EXERCISE GOAL ▸
Please copy every line with the string "human" from the entries below.

[Items from a dataset]
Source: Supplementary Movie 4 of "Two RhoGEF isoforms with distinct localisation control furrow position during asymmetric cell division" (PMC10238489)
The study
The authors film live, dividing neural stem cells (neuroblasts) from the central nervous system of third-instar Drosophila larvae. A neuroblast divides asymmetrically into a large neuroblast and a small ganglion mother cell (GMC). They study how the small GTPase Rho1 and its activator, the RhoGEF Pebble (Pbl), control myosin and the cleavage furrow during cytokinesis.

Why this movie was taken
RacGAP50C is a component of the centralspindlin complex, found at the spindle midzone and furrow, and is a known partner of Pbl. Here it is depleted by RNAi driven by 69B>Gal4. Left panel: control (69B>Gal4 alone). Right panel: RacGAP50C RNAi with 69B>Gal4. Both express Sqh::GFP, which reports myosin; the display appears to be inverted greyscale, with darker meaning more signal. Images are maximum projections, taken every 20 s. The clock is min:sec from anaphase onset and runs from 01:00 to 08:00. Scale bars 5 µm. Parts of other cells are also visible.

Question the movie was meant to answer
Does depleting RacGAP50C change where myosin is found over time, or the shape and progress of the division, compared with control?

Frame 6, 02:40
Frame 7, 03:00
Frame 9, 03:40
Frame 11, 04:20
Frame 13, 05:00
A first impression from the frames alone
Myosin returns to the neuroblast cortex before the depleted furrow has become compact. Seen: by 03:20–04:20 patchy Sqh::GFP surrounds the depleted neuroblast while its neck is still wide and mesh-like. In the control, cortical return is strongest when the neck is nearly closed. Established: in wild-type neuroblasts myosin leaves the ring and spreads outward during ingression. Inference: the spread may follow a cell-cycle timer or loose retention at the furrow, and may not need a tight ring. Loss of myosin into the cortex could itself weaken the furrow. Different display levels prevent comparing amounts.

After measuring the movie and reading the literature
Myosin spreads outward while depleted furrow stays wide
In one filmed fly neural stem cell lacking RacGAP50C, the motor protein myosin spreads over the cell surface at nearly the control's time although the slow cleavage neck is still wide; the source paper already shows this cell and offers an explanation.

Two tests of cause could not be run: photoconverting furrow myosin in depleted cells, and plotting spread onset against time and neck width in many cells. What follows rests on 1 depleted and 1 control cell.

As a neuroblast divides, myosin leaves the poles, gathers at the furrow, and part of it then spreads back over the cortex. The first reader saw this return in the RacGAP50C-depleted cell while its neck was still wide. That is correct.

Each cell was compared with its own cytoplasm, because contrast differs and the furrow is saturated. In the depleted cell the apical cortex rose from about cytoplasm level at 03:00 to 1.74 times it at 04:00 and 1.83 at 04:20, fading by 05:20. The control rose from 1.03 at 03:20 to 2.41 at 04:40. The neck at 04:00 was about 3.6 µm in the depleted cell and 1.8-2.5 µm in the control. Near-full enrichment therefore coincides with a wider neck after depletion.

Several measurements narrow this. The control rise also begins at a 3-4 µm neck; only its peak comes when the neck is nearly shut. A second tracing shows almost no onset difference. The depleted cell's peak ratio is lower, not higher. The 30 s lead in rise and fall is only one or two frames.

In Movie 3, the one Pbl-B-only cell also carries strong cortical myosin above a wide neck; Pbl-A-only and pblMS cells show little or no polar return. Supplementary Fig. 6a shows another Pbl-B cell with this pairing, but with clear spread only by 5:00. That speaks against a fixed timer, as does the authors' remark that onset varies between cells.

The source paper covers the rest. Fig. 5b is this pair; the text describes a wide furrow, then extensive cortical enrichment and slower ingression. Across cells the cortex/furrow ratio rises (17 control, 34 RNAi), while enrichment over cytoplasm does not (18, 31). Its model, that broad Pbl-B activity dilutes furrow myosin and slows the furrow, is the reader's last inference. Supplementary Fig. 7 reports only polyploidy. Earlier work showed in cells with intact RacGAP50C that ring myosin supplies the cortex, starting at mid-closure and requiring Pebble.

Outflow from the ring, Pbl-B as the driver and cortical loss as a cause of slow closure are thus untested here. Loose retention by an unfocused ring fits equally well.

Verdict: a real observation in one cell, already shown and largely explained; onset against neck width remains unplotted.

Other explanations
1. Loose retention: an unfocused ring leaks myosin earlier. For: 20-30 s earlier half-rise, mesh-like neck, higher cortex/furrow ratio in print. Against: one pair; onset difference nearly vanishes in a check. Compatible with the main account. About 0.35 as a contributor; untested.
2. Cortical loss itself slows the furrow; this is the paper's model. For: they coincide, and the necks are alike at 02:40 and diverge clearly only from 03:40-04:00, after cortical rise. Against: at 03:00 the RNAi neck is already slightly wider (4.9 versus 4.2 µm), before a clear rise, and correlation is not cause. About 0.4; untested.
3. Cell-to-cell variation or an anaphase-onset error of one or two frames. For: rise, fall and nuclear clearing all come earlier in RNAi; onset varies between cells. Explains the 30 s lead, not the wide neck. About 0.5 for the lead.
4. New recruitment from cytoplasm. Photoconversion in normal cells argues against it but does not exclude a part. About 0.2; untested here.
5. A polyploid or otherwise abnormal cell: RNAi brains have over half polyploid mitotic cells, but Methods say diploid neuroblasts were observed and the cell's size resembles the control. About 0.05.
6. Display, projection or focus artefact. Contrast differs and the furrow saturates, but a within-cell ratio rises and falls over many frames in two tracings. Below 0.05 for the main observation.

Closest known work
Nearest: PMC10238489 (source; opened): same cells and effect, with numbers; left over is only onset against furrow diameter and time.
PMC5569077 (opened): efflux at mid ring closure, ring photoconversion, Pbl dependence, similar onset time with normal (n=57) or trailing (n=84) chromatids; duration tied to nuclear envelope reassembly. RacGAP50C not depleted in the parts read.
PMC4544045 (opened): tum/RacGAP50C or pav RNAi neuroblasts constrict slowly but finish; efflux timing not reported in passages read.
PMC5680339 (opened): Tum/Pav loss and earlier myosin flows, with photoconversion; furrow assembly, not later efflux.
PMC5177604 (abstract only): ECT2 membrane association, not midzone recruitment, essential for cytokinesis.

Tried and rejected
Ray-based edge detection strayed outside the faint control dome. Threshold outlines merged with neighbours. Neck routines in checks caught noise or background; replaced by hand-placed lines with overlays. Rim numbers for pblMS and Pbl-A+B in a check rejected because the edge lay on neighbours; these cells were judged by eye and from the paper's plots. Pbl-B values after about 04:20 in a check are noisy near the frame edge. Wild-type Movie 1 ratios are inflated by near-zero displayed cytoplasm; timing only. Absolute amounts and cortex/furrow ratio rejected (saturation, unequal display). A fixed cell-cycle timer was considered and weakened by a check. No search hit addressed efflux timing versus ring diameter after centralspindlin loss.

==

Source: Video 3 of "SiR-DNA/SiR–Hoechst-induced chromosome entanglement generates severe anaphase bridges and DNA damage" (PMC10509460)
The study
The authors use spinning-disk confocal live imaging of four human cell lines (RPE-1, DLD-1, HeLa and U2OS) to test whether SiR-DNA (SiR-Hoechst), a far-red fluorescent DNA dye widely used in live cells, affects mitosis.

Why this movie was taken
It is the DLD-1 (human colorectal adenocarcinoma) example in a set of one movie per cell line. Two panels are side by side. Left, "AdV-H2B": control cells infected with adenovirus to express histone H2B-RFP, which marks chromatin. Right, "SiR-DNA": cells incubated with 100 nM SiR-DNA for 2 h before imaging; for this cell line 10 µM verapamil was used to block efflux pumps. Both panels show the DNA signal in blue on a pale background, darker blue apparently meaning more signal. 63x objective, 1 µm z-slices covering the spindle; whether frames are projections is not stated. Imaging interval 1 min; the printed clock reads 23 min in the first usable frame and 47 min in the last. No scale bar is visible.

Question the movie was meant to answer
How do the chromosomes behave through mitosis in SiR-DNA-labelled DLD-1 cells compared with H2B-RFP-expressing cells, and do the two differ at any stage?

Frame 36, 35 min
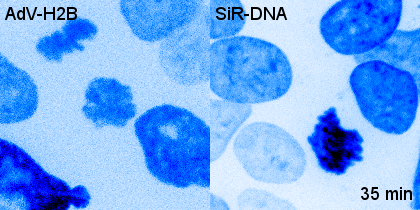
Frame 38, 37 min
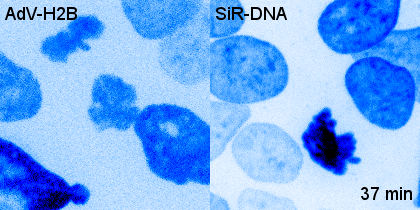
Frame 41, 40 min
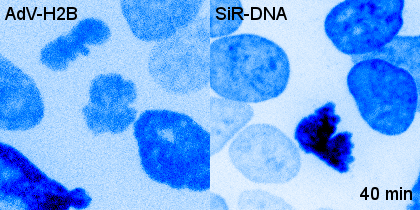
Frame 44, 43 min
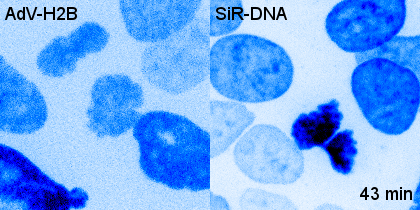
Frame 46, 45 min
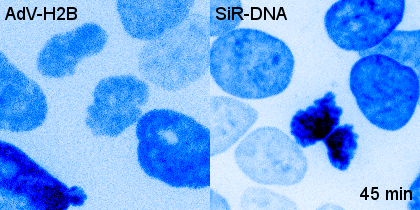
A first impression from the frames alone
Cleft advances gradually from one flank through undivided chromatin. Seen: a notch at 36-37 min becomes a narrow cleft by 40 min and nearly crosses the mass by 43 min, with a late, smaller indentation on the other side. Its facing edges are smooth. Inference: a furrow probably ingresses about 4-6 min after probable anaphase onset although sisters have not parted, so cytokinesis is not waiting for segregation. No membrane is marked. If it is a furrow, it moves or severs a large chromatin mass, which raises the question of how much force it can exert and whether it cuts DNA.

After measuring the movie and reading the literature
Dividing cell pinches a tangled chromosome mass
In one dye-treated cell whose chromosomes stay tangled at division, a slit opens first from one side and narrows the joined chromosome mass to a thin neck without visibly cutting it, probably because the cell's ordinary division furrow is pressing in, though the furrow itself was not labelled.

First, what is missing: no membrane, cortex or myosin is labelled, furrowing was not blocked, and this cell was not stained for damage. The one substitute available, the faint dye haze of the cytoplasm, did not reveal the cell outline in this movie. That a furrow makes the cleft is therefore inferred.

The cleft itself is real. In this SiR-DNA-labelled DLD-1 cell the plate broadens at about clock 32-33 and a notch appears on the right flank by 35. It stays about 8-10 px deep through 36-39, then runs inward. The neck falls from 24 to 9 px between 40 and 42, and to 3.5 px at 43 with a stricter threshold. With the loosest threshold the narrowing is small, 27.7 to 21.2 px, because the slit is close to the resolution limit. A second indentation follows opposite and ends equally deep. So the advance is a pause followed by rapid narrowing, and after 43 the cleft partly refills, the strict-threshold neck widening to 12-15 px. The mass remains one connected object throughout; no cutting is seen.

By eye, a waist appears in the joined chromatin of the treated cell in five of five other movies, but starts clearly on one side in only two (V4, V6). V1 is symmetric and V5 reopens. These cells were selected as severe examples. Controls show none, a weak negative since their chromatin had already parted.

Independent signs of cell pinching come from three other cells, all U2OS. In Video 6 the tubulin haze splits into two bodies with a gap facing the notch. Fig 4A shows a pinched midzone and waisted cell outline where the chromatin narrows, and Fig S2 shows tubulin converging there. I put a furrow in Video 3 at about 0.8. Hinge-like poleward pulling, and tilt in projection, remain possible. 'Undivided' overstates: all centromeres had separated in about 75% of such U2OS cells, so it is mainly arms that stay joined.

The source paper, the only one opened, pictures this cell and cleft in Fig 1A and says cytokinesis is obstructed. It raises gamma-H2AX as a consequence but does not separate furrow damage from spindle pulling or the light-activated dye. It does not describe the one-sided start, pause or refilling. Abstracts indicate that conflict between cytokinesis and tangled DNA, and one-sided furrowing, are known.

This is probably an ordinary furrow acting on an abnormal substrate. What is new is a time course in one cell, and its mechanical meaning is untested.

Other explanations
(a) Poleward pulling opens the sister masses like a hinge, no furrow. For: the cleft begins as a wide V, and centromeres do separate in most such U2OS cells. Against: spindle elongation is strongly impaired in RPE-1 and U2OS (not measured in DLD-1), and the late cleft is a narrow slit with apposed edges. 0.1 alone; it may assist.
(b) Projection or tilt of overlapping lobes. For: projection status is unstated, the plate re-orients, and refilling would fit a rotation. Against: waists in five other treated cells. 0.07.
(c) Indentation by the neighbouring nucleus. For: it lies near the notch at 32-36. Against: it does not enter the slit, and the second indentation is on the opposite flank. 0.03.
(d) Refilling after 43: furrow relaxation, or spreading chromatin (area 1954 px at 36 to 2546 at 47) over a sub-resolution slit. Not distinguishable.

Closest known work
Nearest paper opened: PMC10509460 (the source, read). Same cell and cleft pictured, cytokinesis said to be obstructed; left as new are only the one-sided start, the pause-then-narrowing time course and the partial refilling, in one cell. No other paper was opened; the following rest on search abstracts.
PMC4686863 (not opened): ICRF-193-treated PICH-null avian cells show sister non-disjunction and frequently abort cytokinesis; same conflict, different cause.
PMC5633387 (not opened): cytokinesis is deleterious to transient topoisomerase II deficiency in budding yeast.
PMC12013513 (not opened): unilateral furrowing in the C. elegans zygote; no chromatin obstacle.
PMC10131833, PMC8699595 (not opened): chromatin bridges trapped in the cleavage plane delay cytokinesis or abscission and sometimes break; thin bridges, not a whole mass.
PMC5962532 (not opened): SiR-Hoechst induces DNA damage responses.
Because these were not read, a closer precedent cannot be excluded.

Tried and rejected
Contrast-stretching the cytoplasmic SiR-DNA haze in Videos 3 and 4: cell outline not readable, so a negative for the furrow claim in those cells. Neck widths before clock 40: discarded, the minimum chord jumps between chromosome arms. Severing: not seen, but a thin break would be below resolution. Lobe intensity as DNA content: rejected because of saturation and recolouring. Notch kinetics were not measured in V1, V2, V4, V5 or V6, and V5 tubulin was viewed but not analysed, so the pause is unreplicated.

--

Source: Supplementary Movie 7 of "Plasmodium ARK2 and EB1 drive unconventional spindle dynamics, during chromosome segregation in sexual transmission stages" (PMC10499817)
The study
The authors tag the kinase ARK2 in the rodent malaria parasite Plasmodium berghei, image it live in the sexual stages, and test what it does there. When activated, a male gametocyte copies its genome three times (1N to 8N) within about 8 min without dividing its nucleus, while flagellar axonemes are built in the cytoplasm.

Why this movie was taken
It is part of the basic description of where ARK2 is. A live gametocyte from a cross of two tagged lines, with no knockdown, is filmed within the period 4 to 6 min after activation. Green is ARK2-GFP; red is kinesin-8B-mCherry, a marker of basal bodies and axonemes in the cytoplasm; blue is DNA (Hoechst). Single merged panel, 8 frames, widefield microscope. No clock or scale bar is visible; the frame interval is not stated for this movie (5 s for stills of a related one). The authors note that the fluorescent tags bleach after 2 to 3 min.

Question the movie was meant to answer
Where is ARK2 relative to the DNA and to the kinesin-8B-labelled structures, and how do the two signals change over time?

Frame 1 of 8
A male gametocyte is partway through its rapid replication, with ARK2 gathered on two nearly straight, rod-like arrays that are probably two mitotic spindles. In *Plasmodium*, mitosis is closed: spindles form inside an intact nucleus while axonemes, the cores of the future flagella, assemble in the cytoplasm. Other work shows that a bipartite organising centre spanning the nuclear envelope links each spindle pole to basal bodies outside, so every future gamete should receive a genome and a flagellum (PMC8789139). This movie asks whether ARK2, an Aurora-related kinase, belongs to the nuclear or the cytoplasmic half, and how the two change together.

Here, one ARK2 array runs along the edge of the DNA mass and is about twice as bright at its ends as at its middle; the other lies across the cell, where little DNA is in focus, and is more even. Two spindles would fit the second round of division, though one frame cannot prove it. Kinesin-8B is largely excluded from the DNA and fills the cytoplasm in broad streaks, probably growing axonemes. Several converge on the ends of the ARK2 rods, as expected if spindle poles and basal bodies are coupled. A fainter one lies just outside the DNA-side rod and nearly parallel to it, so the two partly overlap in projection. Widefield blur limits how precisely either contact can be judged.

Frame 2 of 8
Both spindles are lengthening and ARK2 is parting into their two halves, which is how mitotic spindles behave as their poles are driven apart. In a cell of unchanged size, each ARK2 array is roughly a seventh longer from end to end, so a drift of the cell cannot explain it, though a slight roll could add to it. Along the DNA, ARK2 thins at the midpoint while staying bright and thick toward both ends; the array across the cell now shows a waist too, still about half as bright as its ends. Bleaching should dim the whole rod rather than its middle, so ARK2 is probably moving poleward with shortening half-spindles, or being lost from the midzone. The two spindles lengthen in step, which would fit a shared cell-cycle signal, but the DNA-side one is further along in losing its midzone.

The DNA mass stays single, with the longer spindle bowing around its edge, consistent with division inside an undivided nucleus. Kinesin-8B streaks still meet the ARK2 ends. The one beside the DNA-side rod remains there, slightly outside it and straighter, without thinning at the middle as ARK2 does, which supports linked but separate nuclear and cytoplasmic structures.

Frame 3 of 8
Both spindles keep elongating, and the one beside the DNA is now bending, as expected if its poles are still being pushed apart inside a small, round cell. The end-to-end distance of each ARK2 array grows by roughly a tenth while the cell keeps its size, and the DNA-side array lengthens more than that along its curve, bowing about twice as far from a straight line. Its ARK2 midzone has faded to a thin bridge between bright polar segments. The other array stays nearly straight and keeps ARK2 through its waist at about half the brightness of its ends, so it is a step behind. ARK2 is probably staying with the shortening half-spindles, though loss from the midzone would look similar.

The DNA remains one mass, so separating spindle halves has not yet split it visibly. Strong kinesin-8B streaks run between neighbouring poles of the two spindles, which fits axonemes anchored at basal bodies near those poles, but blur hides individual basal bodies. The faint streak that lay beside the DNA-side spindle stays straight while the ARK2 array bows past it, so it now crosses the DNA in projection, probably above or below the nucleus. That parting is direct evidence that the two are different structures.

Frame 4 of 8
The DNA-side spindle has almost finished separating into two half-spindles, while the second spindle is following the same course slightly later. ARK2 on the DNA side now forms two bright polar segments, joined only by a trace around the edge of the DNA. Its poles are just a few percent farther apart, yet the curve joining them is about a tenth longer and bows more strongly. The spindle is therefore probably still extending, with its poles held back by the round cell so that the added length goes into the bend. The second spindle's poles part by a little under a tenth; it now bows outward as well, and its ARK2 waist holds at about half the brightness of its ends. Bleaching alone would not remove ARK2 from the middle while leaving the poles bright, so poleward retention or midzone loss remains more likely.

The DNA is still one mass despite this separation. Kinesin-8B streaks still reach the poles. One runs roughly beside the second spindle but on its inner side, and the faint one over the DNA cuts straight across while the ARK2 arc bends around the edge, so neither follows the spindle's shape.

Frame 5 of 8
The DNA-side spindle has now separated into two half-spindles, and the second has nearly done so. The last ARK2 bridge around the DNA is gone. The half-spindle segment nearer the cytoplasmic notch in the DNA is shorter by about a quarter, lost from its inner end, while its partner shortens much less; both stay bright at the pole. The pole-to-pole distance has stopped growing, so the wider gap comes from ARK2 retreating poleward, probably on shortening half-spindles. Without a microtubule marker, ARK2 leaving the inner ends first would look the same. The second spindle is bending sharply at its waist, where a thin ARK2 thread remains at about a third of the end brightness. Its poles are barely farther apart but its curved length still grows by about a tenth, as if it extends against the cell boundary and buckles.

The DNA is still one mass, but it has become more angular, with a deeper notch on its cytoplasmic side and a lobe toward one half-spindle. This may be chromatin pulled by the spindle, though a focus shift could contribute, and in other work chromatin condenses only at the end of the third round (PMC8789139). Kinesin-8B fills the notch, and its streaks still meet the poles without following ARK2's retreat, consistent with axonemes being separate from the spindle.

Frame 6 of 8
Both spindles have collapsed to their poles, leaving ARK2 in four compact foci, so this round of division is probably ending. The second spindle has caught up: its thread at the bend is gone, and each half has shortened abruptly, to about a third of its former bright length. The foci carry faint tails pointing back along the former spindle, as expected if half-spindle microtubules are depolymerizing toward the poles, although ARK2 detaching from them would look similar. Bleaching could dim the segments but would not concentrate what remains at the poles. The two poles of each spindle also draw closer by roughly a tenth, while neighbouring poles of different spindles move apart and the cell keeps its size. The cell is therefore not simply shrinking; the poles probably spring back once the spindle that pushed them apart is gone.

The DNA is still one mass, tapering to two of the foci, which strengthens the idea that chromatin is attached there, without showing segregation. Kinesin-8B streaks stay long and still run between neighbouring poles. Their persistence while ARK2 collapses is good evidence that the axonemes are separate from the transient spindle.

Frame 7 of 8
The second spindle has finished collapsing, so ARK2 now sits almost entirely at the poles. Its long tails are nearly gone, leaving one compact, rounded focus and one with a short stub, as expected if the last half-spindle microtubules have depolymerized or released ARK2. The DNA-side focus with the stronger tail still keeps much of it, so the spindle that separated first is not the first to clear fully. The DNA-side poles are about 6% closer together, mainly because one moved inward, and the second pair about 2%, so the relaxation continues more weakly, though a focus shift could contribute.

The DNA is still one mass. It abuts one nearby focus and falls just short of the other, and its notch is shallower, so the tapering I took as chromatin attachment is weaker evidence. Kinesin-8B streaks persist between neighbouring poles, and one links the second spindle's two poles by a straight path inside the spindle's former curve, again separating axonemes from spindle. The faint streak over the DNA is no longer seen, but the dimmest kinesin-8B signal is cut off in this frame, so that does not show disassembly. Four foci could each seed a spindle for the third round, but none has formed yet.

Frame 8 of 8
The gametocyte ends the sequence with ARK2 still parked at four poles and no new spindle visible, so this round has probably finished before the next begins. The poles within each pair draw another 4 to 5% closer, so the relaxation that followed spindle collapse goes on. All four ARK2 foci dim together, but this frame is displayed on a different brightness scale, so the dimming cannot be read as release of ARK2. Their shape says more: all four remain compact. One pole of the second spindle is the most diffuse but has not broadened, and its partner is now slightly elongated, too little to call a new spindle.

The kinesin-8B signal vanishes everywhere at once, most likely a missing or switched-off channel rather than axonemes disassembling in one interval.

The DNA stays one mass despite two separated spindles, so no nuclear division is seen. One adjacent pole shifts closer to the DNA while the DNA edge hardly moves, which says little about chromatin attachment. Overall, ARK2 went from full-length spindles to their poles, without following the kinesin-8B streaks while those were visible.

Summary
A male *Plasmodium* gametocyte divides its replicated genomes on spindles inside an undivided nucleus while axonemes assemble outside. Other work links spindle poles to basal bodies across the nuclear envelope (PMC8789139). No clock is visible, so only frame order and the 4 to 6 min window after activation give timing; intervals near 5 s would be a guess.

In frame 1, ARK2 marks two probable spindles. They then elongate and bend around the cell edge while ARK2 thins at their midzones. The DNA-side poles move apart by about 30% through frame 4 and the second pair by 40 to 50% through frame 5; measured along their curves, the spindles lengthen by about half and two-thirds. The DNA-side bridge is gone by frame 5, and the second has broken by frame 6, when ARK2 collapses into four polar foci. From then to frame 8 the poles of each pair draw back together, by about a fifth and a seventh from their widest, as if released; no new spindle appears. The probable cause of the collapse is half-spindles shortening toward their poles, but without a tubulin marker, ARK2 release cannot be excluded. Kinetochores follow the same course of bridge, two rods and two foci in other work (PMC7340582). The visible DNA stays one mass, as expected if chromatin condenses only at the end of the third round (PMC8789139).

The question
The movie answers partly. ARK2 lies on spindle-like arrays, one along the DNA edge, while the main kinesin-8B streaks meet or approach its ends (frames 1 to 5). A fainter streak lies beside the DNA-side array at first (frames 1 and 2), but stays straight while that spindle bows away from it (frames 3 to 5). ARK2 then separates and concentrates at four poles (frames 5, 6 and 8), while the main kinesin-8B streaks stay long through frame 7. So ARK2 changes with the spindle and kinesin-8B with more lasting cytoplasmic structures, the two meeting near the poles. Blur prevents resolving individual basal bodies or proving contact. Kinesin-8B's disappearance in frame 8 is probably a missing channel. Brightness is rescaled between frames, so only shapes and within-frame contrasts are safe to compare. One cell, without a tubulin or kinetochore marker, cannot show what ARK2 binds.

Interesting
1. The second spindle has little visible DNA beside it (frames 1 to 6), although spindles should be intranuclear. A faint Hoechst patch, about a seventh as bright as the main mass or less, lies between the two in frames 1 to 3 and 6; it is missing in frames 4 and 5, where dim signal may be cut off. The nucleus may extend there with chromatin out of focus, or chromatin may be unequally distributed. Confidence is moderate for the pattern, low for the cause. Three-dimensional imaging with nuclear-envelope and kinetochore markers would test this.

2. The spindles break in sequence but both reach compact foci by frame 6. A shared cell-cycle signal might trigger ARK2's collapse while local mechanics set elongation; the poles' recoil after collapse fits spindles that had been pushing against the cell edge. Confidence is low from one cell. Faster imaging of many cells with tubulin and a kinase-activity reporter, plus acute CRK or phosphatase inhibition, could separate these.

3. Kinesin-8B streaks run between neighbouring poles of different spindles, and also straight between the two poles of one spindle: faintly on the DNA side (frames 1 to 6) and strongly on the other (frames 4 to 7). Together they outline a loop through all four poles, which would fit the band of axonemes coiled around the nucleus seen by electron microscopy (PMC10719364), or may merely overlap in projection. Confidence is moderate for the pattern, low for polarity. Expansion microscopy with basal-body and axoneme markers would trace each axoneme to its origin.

REPLY ▸
The authors use spinning-disk confocal live imaging of four human cell lines (RPE-1, DLD-1, HeLa and U2OS) to test whether SiR-DNA (SiR-Hoechst), a far-red fluorescent DNA dye widely used in live cells, affects mitosis.
It is the DLD-1 (human colorectal adenocarcinoma) example in a set of one movie per cell line. Two panels are side by side. Left, "AdV-H2B": control cells infected with adenovirus to express histone H2B-RFP, which marks chromatin. Right, "SiR-DNA": cells incubated with 100 nM SiR-DNA for 2 h before imaging; for this cell line 10 µM verapamil was used to block efflux pumps. Both panels show the DNA signal in blue on a pale background, darker blue apparently meaning more signal. 63x objective, 1 µm z-slices covering the spindle; whether frames are projections is not stated. Imaging interval 1 min; the printed clock reads 23 min in the first usable frame and 47 min in the last. No scale bar is visible.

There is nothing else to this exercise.